**Work task**. Every line below that mentions the word "recording" should be copied out.

Segment Start: Stored data

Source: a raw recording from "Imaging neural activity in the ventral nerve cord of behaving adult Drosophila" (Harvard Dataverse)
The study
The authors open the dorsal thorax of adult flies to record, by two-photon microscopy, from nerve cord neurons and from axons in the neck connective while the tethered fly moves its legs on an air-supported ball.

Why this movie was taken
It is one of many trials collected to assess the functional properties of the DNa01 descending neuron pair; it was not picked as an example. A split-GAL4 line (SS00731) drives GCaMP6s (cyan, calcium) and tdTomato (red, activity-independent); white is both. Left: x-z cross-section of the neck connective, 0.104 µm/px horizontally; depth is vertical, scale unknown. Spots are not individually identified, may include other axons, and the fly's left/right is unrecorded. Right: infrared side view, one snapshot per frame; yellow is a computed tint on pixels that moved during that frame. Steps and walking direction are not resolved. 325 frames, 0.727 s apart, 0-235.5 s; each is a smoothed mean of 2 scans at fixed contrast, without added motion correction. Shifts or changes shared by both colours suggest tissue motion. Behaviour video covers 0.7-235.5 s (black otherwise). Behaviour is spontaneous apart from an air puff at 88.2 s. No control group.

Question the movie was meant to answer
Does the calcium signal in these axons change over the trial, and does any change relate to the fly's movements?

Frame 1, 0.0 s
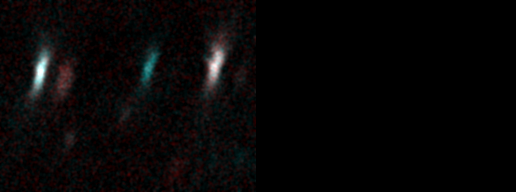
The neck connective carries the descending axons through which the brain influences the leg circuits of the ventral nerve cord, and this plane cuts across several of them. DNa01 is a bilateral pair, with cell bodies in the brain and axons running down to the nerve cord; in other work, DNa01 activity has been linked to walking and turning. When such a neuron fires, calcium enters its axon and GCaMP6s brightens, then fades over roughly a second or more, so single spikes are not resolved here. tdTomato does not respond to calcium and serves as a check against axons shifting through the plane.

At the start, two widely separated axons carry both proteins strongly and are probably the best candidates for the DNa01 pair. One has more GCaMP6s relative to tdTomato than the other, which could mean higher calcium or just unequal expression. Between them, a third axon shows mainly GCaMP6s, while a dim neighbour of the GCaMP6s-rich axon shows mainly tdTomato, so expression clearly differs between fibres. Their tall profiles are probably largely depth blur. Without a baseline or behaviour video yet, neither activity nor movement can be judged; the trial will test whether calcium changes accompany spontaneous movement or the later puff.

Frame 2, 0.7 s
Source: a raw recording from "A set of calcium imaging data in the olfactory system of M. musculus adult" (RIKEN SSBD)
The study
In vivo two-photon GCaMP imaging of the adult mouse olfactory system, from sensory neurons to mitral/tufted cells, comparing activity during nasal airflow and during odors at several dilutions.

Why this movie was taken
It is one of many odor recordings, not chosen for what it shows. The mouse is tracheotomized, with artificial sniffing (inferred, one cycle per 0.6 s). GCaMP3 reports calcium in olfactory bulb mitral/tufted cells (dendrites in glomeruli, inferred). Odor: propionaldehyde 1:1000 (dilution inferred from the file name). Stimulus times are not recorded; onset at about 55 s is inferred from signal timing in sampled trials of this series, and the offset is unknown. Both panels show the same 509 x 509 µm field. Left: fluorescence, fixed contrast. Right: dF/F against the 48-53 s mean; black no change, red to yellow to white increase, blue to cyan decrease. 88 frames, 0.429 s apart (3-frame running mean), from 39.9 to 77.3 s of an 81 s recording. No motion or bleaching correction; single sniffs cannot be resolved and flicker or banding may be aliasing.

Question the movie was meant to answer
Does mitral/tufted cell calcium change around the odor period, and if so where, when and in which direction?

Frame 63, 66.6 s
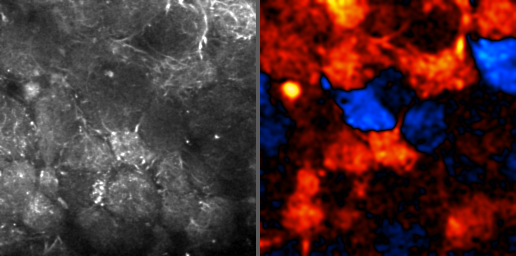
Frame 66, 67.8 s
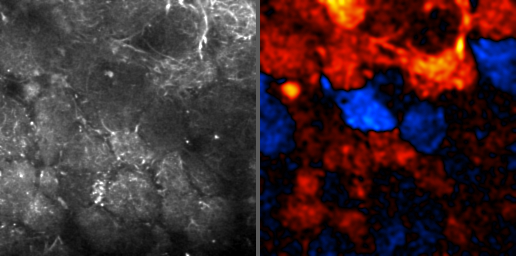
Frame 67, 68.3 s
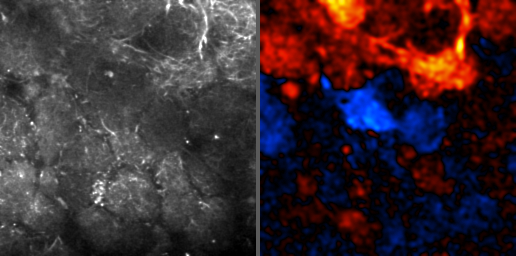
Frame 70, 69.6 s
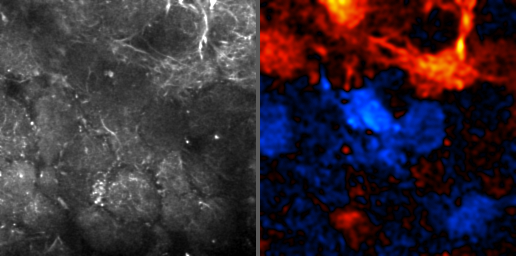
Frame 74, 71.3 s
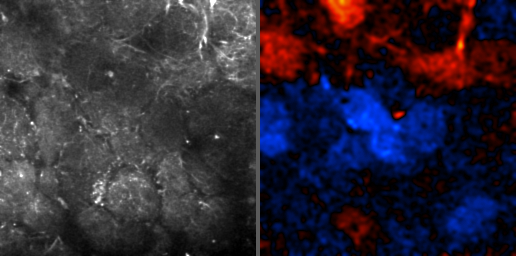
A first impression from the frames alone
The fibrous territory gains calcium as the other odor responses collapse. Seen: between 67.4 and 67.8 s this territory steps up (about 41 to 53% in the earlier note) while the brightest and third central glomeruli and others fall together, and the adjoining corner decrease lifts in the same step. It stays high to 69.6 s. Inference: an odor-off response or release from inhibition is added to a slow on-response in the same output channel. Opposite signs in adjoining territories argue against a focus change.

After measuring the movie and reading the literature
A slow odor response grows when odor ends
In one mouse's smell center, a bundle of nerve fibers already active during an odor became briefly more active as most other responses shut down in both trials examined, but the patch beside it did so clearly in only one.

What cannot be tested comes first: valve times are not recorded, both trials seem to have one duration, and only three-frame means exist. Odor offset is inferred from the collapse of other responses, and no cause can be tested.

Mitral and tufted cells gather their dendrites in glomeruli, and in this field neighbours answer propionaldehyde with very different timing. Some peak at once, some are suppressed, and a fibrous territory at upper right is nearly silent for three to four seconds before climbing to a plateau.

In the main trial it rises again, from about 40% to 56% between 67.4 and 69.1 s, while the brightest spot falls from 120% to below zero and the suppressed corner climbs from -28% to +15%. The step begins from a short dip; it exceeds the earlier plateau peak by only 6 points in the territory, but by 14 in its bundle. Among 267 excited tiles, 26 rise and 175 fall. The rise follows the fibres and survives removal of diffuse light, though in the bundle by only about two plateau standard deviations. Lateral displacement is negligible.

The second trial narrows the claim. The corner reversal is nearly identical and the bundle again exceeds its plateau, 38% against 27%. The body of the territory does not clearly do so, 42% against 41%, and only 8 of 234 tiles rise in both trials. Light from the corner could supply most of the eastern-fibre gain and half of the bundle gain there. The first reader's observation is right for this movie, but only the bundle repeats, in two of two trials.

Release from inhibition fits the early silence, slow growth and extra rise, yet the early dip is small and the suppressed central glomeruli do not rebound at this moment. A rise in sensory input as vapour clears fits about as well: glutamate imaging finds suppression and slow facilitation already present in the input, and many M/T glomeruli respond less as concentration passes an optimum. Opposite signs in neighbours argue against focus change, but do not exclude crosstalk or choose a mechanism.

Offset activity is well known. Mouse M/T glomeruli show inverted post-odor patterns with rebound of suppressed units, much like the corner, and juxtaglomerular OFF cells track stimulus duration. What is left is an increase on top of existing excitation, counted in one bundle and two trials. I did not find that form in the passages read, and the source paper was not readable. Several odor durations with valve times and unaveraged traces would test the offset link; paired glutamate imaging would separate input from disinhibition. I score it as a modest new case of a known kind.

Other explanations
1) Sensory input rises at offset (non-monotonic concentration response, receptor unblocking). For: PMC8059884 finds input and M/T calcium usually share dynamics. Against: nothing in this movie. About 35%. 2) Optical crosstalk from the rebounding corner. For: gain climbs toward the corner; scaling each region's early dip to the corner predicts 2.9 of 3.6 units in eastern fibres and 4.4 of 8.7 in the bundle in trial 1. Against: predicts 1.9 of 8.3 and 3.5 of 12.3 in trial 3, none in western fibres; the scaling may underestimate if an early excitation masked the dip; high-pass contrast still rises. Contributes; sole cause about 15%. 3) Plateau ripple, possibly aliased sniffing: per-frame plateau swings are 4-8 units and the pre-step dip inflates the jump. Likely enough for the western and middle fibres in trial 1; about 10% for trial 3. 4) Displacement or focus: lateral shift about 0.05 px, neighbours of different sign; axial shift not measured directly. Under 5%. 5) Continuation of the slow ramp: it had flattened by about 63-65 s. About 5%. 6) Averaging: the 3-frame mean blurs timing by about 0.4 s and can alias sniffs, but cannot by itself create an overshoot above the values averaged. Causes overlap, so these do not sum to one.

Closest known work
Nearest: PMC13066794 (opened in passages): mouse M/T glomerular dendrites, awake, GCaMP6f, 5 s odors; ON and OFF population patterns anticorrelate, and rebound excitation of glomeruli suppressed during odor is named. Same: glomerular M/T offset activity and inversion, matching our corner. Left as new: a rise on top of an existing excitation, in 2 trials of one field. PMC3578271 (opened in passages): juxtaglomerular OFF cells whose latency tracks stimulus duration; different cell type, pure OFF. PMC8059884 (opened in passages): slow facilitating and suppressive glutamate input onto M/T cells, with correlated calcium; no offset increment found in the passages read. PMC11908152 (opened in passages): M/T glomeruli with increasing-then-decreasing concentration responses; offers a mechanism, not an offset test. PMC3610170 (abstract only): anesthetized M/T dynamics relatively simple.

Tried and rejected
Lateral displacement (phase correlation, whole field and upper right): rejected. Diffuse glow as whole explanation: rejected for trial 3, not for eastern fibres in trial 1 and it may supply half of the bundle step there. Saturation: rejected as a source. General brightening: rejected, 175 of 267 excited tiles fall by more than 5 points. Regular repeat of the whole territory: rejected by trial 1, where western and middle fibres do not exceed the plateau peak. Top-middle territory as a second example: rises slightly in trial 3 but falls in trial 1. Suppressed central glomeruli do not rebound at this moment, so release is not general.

Segment End: Stored data

**Solution to this task**.
Source: a raw recording from "Imaging neural activity in the ventral nerve cord of behaving adult Drosophila" (Harvard Dataverse)
Source: a raw recording from "A set of calcium imaging data in the olfactory system of M. musculus adult" (RIKEN SSBD)
It is one of many odor recordings, not chosen for what it shows. The mouse is tracheotomized, with artificial sniffing (inferred, one cycle per 0.6 s). GCaMP3 reports calcium in olfactory bulb mitral/tufted cells (dendrites in glomeruli, inferred). Odor: propionaldehyde 1:1000 (dilution inferred from the file name). Stimulus times are not recorded; onset at about 55 s is inferred from signal timing in sampled trials of this series, and the offset is unknown. Both panels show the same 509 x 509 µm field. Left: fluorescence, fixed contrast. Right: dF/F against the 48-53 s mean; black no change, red to yellow to white increase, blue to cyan decrease. 88 frames, 0.429 s apart (3-frame running mean), from 39.9 to 77.3 s of an 81 s recording. No motion or bleaching correction; single sniffs cannot be resolved and flicker or banding may be aliasing.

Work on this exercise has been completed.